● DATASET
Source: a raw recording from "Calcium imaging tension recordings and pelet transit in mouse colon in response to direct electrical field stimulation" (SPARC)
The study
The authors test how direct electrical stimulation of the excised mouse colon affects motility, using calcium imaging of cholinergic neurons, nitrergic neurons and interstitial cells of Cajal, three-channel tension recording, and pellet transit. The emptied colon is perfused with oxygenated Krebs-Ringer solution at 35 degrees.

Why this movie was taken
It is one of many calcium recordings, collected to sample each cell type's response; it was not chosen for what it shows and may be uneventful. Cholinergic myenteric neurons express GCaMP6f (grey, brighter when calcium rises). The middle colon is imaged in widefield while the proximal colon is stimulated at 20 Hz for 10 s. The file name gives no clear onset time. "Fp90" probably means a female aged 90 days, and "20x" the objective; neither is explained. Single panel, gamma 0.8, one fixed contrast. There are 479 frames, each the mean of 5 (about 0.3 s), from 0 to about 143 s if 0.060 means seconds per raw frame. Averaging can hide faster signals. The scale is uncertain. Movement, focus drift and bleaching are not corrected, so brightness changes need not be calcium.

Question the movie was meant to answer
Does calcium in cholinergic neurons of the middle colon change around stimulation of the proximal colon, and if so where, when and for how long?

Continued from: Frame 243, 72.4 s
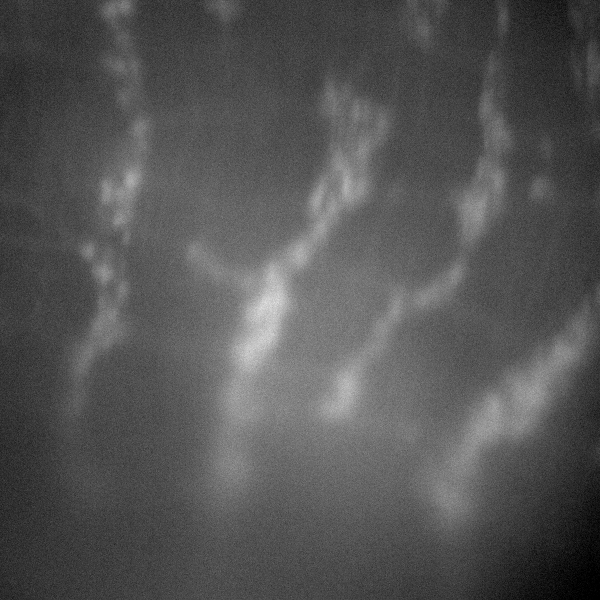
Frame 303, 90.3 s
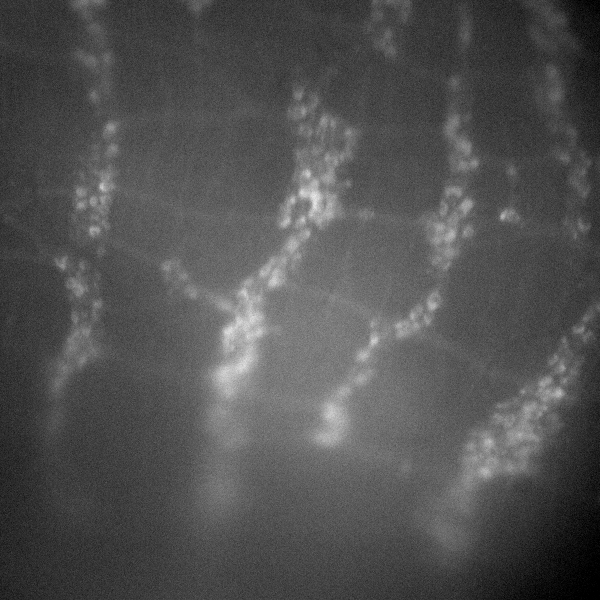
The circular muscle keeps a regular rhythm, while the cholinergic network stays mostly settled. The wall is shortest at about 76.9, 81.4, 85.9 and 89.7 s, roughly every 4.5 s, and the lower ganglia blur with the stronger strokes, as at 81.4 s. Each stroke shortens the patch along the ganglia by about 4–10%, alongside a slow sideways drift. So steady a spacing, without network calcium at each stroke, again favours pacing by interstitial cells.

When the wall is sharp, most neurons are moderate rings and the strands stay faint, so no network response returns. Single neurons do become active. A cell midway along the left ganglion is intense from about 75 to 81 s and much weaker by 90 s, while its neighbours stay moderate. A cell in the lower central swelling becomes a solid spot at about 76.0 s, having been unremarkable in similar focus at 75.1 s, and is still bright at 78.4 s. One neuron in the lower right ganglion rises from about 85 s, is intense at 86.2–87.7 s and has faded by 88.9 s. These are probably separate calcium transients lasting a few seconds, so ongoing firing is sparse and uncoordinated.

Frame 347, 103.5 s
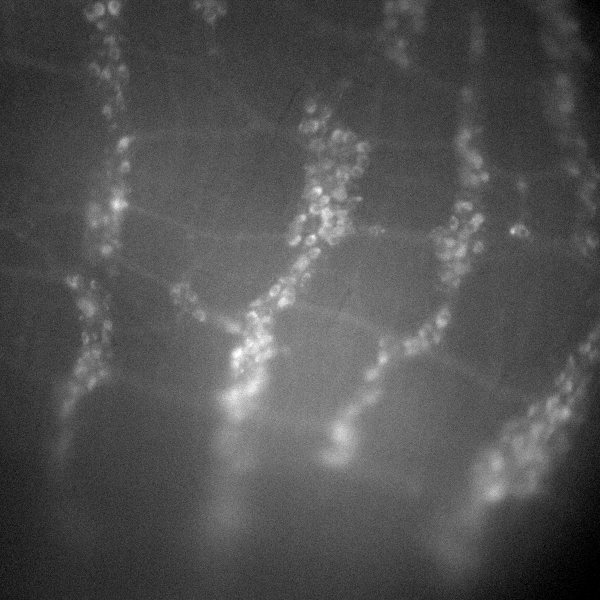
Individual cholinergic neurons fire, probably one at a time, without recruiting the network. The neuron at the upper edge of the right-hand ganglion brightens from 97.8 s, is intense at 98.4–99.3 s and is back to a moderate ring by 103.5 s. Its neighbours are resolved and steady throughout, so a calcium transient of two seconds or so fits better than focus. The cell midway along the left ganglion, already intense around 75–81 s, flares again from about 100.5 s and eases by 103.5 s. A neuron at the lower edge of the right-most ganglion, apparently the one that flared at 87 s, brightens again at 101.4–102.5 s. Repeats in the same cells suggest intrinsically active or persistently driven neurons. The strands stay faint, unlike the response near 38 s, so this is probably sporadic ongoing activity rather than a late stimulus response.

The muscle keeps cycling: the lower ganglia draw toward the upper ones and blur near 96 s, separate by 98.7 s, and are pulled again by about 100.5 s, when cells smear along the ganglia. Circular contraction remains plausible, with tilt contributing, but no stroke recruits evident widespread cholinergic activity.

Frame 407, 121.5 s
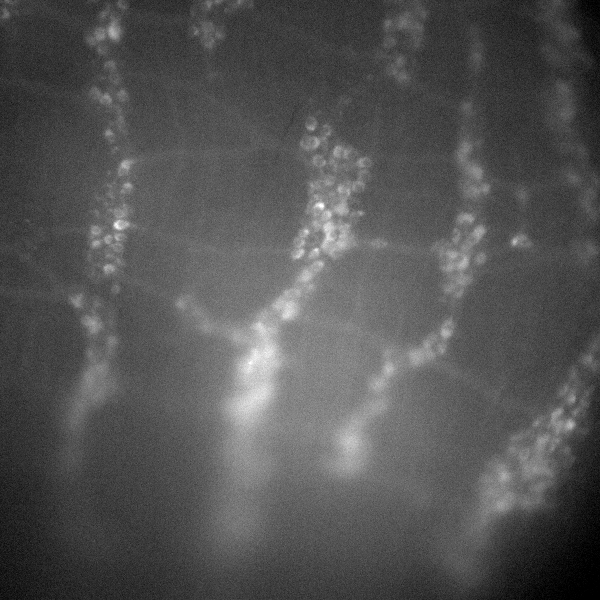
The cholinergic network stays settled, with isolated active neurons. When the lower ganglia refocus at 115.5 s and the far-right one at 109.5 and 121.5 s, cells are mostly moderate and the strands faint. Two minutes in, nothing like the recruitment near 38 s has recurred, though weak firing could be missed.

One neuron at the top of the left ganglion is an intense ring at 112.2–112.8 and 117.6–120.0 s, beside two moderate rings in the same focus, so its calcium is probably high, though unequal sensor could contribute. It slips out of the field between, and by 121.5 s it has blurred with its neighbours. The bright cell midway along that ganglion loses much of its brightness between about 104 and 114 s while the cells around it hold steady, then recovers and is intense again by 121.5 s. Repeated calcium rises therefore fit it better than excess sensor.

The muscle layers keep their rhythm, with the wall shortest near 104.7, 108.9, 112.8, 117.3 and 121.5 s and the lower regions blurring with the stronger strokes. This still fits phasic, probably paced, circular muscle activity without obvious cholinergic recruitment, although tilt or passive pull could contribute.

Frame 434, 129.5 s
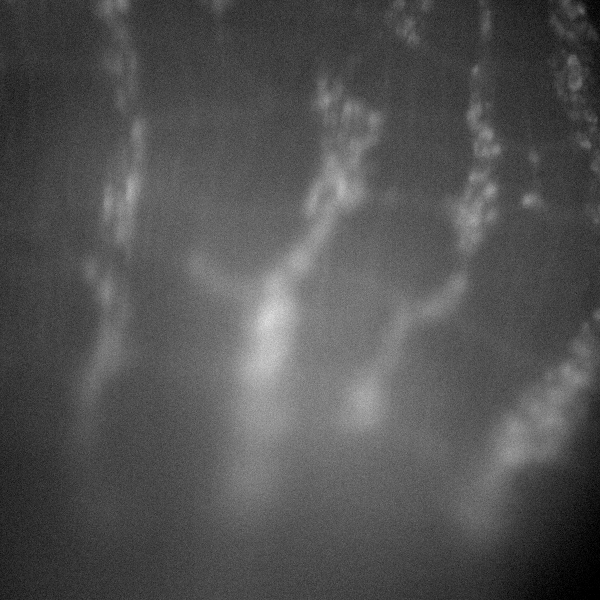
The muscle layers make two more quick strokes, while the cholinergic network stays settled. The plexus eases back until 122.7 s, is pulled along the ganglia by 124.2–125.6 s, slips back by 128.0 s, then is pulled again by 129.5 s. The 4–5 s between pulls matches the rhythm of the earlier strokes, supporting the same phasic, probably paced, drive. Each pull shortens the patch along the ganglia by about 5% while its width barely changes, so circular muscle within this field is probably contracting, even though the whole plexus is also carried along. The far-upper-right neurons sharpen as the rest blur, so the wall also tilts.

When the lower ganglia are sharp at 122.7 and 128.0 s, their cells are mostly moderate rings and the strands faint, so neither stroke brings obvious network recruitment. The intense cell midway along the left ganglion persists to 125.6 s but no longer stands out at 126.8 and 128.0 s, although its neighbours remain resolved. A prolonged or repeated calcium rise explains that better than excess sensor.

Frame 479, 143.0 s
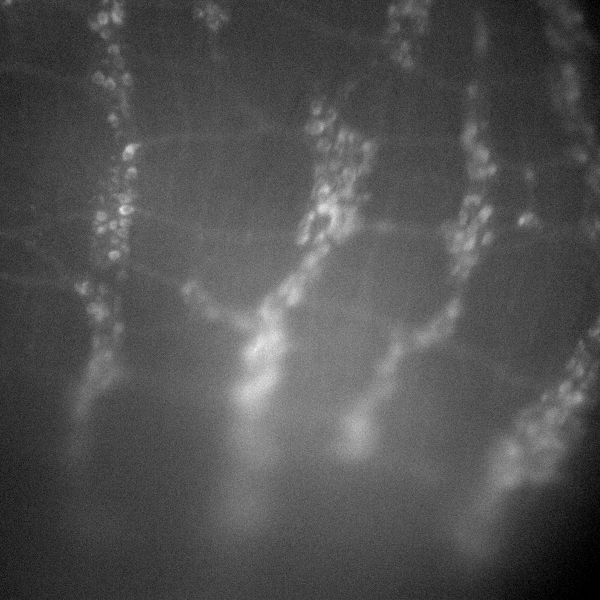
The muscle layers keep working the wall to the end of the movie, while the cholinergic network stays settled. The patch is shortest near 129.8, 134.3 and 138.8 s, 4.5 s apart, and each stroke still shortens it along the ganglia by about 5–7%. The rhythm thus ends much as it began, which supports pacemaker-driven circular muscle, with tilt adding to the alternating focus.

Even when sharp, most neurons are moderate rings and the strands faint, but three neurons flare within about two seconds of one another. The cell at the top of the right-hand ganglion, the same one that flared near 99 s, is intense from 136.4 to about 137.9 s. The cell midway along the left ganglion and the one at that ganglion's top both brighten by 138.2 s and have faded before the last frames. All three had flared before, so they are probably recurrently active neurons rather than a returning network response. A third left-ganglion cell with a process toward the central ganglion shines from 141.8 to 143.0 s, but focus leaves firing unproven.

Only the distributed response from about 37 to 48.5 s is convincing network activity. The shared timing in other colons recorded at the same rate makes the proximal stimulus its probable cause.

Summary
The myenteric plexus relays signals along the colon and drives its muscle, and GCaMP6f reports calcium in its cholinergic neurons. Until about 37 s the circular muscle shortened and lengthened the wall every 4.5 s, by roughly 6–12%, with no convincing neuronal response. By 37.1 s, and strongly at 38.3 s, scattered neurons in every ganglion and the strands between ganglia raised calcium together. Intense cells sat beside much dimmer ones, so particular neurons were recruited. The signal peaked near 40 s, stayed high to about 48.5 s and had clearly fallen by 49.7 s. Meanwhile the wall was held about 7% longer than at the start, with its rhythm reduced to a 1–2% ripple. From 50.3 s it shortened by some 15% within four seconds and sheared by about 25°, then recovered by about 68 s. The 4.5 s strokes returned from about 64 s and ran to the end. A few neurons flared singly, some repeatedly (about 55–58, 75–81, 85–88, 98–102, 112–125 and 136–138 s), but no network-wide response recurred.

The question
Yes, with limits. Calcium in cholinergic neurons of the middle colon rose once across the network, in selected neurons of all ganglia and in the connecting strands, from about 37 to 48.5 s. The 38.3 and 39.5 s frames show it best; 32.9 s, in a similar wall position, argues against focus, and 49.7 s shows the fall. Its 11–12 s length fits a 10 s train plus sensor decay. The file gives no onset time, but one more cholinergic and two nitrergic recordings from other colons, at the same labelled rate, brighten within about 0.6 s of the same moment, and in all of them the wall jumps at about 50 s. Stimulation is therefore the probable cause, and a spontaneous motor complex unlikely. Descending pathways and backfiring of orally projecting axons cannot be separated. Movement, focus and saturation prevent reliable amplitudes, and weak responses could be missed.

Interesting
1. The rhythm pauses while the neurons fire. Strokes every 4.5 s stopped as calcium rose, and the wall stayed long. In one recording of interstitial cells of Cajal from another colon, calcium transients continued about every 4 s during the same period while the wall moved about five times less. The pacemaker may therefore run on while inhibitory neurons silence the muscle. I am confident of the pause, less so of the mechanism. Imaging both cell types with local tension, with and without nitric oxide synthase and purinergic blockers, would test it.

2. Rebound after release. Strong shortening and shear began one to two seconds after calcium fell. An off-contraction fits, and the other colons jumped at the same time. Confidence is moderate, because a contraction spreading from the stimulated end could also do it. Varying train length while recording tension at both sites would separate these.

3. Repeat-firing single neurons. One right-hand neuron flared near 99 and 137 s, and one left-ganglion cell at about 75–81, 101, 122 and 138 s, without network recruitment. They could be spontaneously active or mechanosensitive. Transients are likely, their cause a guess. Longer recordings with muscle paralysed, then controlled stretch, would tell.

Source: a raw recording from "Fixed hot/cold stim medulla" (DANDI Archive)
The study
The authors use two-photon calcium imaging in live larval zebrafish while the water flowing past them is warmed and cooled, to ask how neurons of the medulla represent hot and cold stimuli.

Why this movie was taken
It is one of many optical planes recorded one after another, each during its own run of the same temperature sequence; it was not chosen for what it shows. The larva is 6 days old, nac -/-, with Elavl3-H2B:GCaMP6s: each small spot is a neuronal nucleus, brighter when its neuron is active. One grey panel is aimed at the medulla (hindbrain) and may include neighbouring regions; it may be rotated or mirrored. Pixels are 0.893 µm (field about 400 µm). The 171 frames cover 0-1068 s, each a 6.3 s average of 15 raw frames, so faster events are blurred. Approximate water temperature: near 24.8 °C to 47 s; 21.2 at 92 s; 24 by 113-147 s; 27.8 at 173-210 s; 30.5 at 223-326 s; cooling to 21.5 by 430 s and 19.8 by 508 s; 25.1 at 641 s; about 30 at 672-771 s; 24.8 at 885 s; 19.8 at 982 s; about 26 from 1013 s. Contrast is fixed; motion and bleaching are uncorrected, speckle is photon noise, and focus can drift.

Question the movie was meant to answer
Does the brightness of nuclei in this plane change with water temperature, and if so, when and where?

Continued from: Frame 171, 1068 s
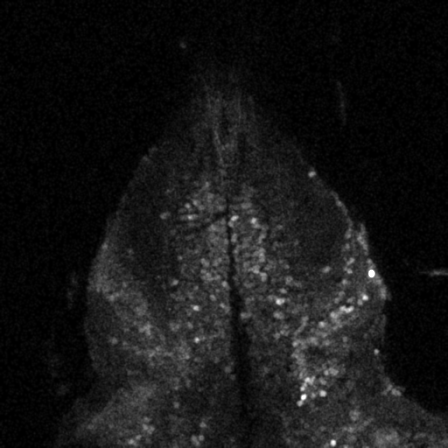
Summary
Medullary neurons receive thermal signals from sensory neurons and help set swimming. H2B-GCaMP6s reports their firing as slow nuclear calcium changes. Here many neurons, mostly in the medial columns, repeatedly fired together and fell quiet within seconds to tens of seconds. Activity built up during the first cooling and peaked as it reversed (101 s). It rose again after cooling began from both hot plateaus (352-402 and 829-854 s), and late in the last cooling (967 s). The second burst faded as the water levelled off near 25 °C, and activity rebuilt when cooling resumed. Fast warming was accompanied by short bursts at 672-678 and 1005-1011 s; the first warming to 30.5 °C evoked no broad response. Bursts at 138-144 and 465-484 s came without a sharp transition and with smeared nuclei, so movement-related firing probably contributes there. After each warming the section also shifted, then returned, swapping the cells sampled. By 1068 s the columns were fairly quiet again.

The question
The movie answers partly. Nuclear brightness does change, and much of the change falls near temperature transitions. The best evidence is cooling onset: medial nuclei on both sides of the cleft, an isolated neuropil neuron and nuclei flanking the tapered end brightened in place from 352 and at 829 s. Fast warming gave weaker, briefer bursts in a shifted but internally stable section. Against steady heat coding, the columns did not brighten together on the first hot plateau and faded on the second (685-722 s). In the cold, the medial columns rose and fell in bouts and were declining at 515 s. Cells in the lateral band and wide end opposite the brighter side were about 60-75% brighter at 21 °C than at 30 °C, while the neuropil background changed only about 15%. They may follow cold, but section depth also varied with temperature. Bursts at 144 and 471 s show that a transition is not required. The repeated section shifts follow warming in other recordings of this larva and in another larva, so they are probably passive and do not mark struggles. With no swimming record, thermal and motor drive remain unseparated.

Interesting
1. One isolated neuropil neuron and the rows of nuclei flanking the tapered end were active together at 101, 371-396 and 967 s, and weakly at 829 s for the rows. The neuron also flickered alone on the hot plateau. They may share an input, or the rows may include output cells toward the spinal cord. I am fairly confident that they are co-active, but not about their role. Motion-corrected imaging, tracing processes and single-cell ablation would test this.

2. The bursts at 144 and 465-484 s left out that neuron and those rows, although both were in the section. Two ensembles may therefore exist, one engaged near thermal transitions and one around movement. Confidence is moderate, because only two such bursts occurred. Faster imaging with tail recording, then fictive motor recording in paralysed fish, would separate them.

3. The lateral band and wide-end cells opposite the brighter side rose in each cooling and were slower to rise and fall than the medial bursts. They may carry a cold-related signal. Confidence is low, especially for the band, because comparing frames of similar depth removed its difference; the wide-end cells kept about a 30% rise. Volumetric imaging and regression against temperature, depth and movement could test this.

● ASSIGNED TASK
Show every line of the listing in which the string "days" can be found.

● PROBLEM SOLUTION
It is one of many calcium recordings, collected to sample each cell type's response; it was not chosen for what it shows and may be uneventful. Cholinergic myenteric neurons express GCaMP6f (grey, brighter when calcium rises). The middle colon is imaged in widefield while the proximal colon is stimulated at 20 Hz for 10 s. The file name gives no clear onset time. "Fp90" probably means a female aged 90 days, and "20x" the objective; neither is explained. Single panel, gamma 0.8, one fixed contrast. There are 479 frames, each the mean of 5 (about 0.3 s), from 0 to about 143 s if 0.060 means seconds per raw frame. Averaging can hide faster signals. The scale is uncertain. Movement, focus drift and bleaching are not corrected, so brightness changes need not be calcium.
It is one of many optical planes recorded one after another, each during its own run of the same temperature sequence; it was not chosen for what it shows. The larva is 6 days old, nac -/-, with Elavl3-H2B:GCaMP6s: each small spot is a neuronal nucleus, brighter when its neuron is active. One grey panel is aimed at the medulla (hindbrain) and may include neighbouring regions; it may be rotated or mirrored. Pixels are 0.893 µm (field about 400 µm). The 171 frames cover 0-1068 s, each a 6.3 s average of 15 raw frames, so faster events are blurred. Approximate water temperature: near 24.8 °C to 47 s; 21.2 at 92 s; 24 by 113-147 s; 27.8 at 173-210 s; 30.5 at 223-326 s; cooling to 21.5 by 430 s and 19.8 by 508 s; 25.1 at 641 s; about 30 at 672-771 s; 24.8 at 885 s; 19.8 at 982 s; about 26 from 1013 s. Contrast is fixed; motion and bleaching are uncorrected, speckle is photon noise, and focus can drift.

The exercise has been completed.